[Items from a dataset]

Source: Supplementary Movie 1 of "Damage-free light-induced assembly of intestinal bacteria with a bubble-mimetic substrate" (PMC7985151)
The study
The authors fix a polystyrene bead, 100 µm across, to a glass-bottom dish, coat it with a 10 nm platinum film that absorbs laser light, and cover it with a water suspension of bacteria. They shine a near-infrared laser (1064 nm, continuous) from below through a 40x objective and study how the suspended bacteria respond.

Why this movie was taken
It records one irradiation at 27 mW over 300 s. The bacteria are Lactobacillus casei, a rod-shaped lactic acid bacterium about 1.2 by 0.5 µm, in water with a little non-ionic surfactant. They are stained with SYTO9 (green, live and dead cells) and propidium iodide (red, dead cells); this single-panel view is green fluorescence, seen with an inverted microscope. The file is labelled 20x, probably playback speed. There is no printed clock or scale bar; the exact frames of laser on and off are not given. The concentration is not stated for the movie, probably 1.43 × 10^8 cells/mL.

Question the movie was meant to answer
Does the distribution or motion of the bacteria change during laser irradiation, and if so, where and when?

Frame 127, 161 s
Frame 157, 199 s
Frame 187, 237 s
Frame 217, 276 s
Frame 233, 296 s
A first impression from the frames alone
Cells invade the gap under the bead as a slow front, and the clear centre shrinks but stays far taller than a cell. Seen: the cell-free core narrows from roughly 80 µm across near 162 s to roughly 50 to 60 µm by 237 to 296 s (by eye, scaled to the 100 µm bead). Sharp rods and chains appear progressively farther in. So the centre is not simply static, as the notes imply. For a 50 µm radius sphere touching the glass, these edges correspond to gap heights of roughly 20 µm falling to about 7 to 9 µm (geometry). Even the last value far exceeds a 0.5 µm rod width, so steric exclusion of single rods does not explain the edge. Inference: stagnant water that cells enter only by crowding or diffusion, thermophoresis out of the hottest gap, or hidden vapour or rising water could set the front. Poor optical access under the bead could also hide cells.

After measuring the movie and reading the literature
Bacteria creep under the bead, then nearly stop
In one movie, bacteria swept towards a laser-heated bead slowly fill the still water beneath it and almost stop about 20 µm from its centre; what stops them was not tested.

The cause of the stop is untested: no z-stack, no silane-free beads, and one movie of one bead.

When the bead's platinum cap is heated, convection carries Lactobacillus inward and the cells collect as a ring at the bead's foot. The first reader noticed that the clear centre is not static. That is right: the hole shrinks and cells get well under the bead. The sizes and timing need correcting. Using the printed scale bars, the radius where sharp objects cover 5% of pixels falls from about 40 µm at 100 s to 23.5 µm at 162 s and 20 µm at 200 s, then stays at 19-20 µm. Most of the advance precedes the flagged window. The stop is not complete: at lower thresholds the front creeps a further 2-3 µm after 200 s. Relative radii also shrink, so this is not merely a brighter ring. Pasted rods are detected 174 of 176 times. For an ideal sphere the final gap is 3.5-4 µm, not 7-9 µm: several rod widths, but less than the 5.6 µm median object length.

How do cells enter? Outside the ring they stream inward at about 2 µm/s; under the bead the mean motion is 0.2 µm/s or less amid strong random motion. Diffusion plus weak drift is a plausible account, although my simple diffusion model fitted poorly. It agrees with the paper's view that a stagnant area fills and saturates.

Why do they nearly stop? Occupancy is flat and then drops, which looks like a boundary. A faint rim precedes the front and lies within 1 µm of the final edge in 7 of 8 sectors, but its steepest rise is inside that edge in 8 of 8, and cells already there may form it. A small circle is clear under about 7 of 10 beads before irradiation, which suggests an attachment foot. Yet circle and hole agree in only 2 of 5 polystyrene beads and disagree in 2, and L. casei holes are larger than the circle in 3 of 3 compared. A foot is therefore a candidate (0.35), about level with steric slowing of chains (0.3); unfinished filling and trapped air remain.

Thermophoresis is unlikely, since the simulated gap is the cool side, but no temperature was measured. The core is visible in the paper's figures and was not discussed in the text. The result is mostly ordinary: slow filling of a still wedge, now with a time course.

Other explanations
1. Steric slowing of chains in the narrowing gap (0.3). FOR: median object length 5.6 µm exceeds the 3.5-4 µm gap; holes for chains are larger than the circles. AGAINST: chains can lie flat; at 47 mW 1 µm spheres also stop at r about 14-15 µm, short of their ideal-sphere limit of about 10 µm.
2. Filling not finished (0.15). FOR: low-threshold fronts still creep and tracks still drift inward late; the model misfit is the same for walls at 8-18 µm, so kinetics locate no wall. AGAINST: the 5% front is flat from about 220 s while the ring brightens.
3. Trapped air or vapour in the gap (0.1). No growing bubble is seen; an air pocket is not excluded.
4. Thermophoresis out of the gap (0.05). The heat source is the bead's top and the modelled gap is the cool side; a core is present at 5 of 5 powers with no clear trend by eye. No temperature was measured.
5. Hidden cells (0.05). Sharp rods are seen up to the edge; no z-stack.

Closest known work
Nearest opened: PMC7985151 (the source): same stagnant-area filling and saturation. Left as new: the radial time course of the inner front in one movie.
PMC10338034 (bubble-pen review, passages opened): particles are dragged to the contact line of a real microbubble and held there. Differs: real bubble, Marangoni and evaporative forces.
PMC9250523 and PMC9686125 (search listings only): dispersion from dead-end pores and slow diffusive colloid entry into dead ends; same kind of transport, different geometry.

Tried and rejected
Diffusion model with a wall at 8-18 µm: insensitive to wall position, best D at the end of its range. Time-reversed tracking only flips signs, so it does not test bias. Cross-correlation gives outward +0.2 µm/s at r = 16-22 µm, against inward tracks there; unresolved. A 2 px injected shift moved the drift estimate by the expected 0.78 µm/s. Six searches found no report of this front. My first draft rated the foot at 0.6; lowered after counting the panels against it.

(Brief): Go through the data and retype all of it exactly.

(Response):
Source: Supplementary Movie 1 of "Damage-free light-induced assembly of intestinal bacteria with a bubble-mimetic substrate" (PMC7985151)
The study
The authors fix a polystyrene bead, 100 µm across, to a glass-bottom dish, coat it with a 10 nm platinum film that absorbs laser light, and cover it with a water suspension of bacteria. They shine a near-infrared laser (1064 nm, continuous) from below through a 40x objective and study how the suspended bacteria respond.

Why this movie was taken
It records one irradiation at 27 mW over 300 s. The bacteria are Lactobacillus casei, a rod-shaped lactic acid bacterium about 1.2 by 0.5 µm, in water with a little non-ionic surfactant. They are stained with SYTO9 (green, live and dead cells) and propidium iodide (red, dead cells); this single-panel view is green fluorescence, seen with an inverted microscope. The file is labelled 20x, probably playback speed. There is no printed clock or scale bar; the exact frames of laser on and off are not given. The concentration is not stated for the movie, probably 1.43 × 10^8 cells/mL.

Question the movie was meant to answer
Does the distribution or motion of the bacteria change during laser irradiation, and if so, where and when?

Frame 127, 161 s
Frame 157, 199 s
Frame 187, 237 s
Frame 217, 276 s
Frame 233, 296 s
A first impression from the frames alone
Cells invade the gap under the bead as a slow front, and the clear centre shrinks but stays far taller than a cell. Seen: the cell-free core narrows from roughly 80 µm across near 162 s to roughly 50 to 60 µm by 237 to 296 s (by eye, scaled to the 100 µm bead). Sharp rods and chains appear progressively farther in. So the centre is not simply static, as the notes imply. For a 50 µm radius sphere touching the glass, these edges correspond to gap heights of roughly 20 µm falling to about 7 to 9 µm (geometry). Even the last value far exceeds a 0.5 µm rod width, so steric exclusion of single rods does not explain the edge. Inference: stagnant water that cells enter only by crowding or diffusion, thermophoresis out of the hottest gap, or hidden vapour or rising water could set the front. Poor optical access under the bead could also hide cells.

After measuring the movie and reading the literature
Bacteria creep under the bead, then nearly stop
In one movie, bacteria swept towards a laser-heated bead slowly fill the still water beneath it and almost stop about 20 µm from its centre; what stops them was not tested.

The cause of the stop is untested: no z-stack, no silane-free beads, and one movie of one bead.

When the bead's platinum cap is heated, convection carries Lactobacillus inward and the cells collect as a ring at the bead's foot. The first reader noticed that the clear centre is not static. That is right: the hole shrinks and cells get well under the bead. The sizes and timing need correcting. Using the printed scale bars, the radius where sharp objects cover 5% of pixels falls from about 40 µm at 100 s to 23.5 µm at 162 s and 20 µm at 200 s, then stays at 19-20 µm. Most of the advance precedes the flagged window. The stop is not complete: at lower thresholds the front creeps a further 2-3 µm after 200 s. Relative radii also shrink, so this is not merely a brighter ring. Pasted rods are detected 174 of 176 times. For an ideal sphere the final gap is 3.5-4 µm, not 7-9 µm: several rod widths, but less than the 5.6 µm median object length.

How do cells enter? Outside the ring they stream inward at about 2 µm/s; under the bead the mean motion is 0.2 µm/s or less amid strong random motion. Diffusion plus weak drift is a plausible account, although my simple diffusion model fitted poorly. It agrees with the paper's view that a stagnant area fills and saturates.

Why do they nearly stop? Occupancy is flat and then drops, which looks like a boundary. A faint rim precedes the front and lies within 1 µm of the final edge in 7 of 8 sectors, but its steepest rise is inside that edge in 8 of 8, and cells already there may form it. A small circle is clear under about 7 of 10 beads before irradiation, which suggests an attachment foot. Yet circle and hole agree in only 2 of 5 polystyrene beads and disagree in 2, and L. casei holes are larger than the circle in 3 of 3 compared. A foot is therefore a candidate (0.35), about level with steric slowing of chains (0.3); unfinished filling and trapped air remain.

Thermophoresis is unlikely, since the simulated gap is the cool side, but no temperature was measured. The core is visible in the paper's figures and was not discussed in the text. The result is mostly ordinary: slow filling of a still wedge, now with a time course.

Other explanations
1. Steric slowing of chains in the narrowing gap (0.3). FOR: median object length 5.6 µm exceeds the 3.5-4 µm gap; holes for chains are larger than the circles. AGAINST: chains can lie flat; at 47 mW 1 µm spheres also stop at r about 14-15 µm, short of their ideal-sphere limit of about 10 µm.
2. Filling not finished (0.15). FOR: low-threshold fronts still creep and tracks still drift inward late; the model misfit is the same for walls at 8-18 µm, so kinetics locate no wall. AGAINST: the 5% front is flat from about 220 s while the ring brightens.
3. Trapped air or vapour in the gap (0.1). No growing bubble is seen; an air pocket is not excluded.
4. Thermophoresis out of the gap (0.05). The heat source is the bead's top and the modelled gap is the cool side; a core is present at 5 of 5 powers with no clear trend by eye. No temperature was measured.
5. Hidden cells (0.05). Sharp rods are seen up to the edge; no z-stack.

Closest known work
Nearest opened: PMC7985151 (the source): same stagnant-area filling and saturation. Left as new: the radial time course of the inner front in one movie.
PMC10338034 (bubble-pen review, passages opened): particles are dragged to the contact line of a real microbubble and held there. Differs: real bubble, Marangoni and evaporative forces.
PMC9250523 and PMC9686125 (search listings only): dispersion from dead-end pores and slow diffusive colloid entry into dead ends; same kind of transport, different geometry.

Tried and rejected
Diffusion model with a wall at 8-18 µm: insensitive to wall position, best D at the end of its range. Time-reversed tracking only flips signs, so it does not test bias. Cross-correlation gives outward +0.2 µm/s at r = 16-22 µm, against inward tracks there; unresolved. A 2 px injected shift moved the drift estimate by the expected 0.78 µm/s. Six searches found no report of this front. My first draft rated the foot at 0.6; lowered after counting the panels against it.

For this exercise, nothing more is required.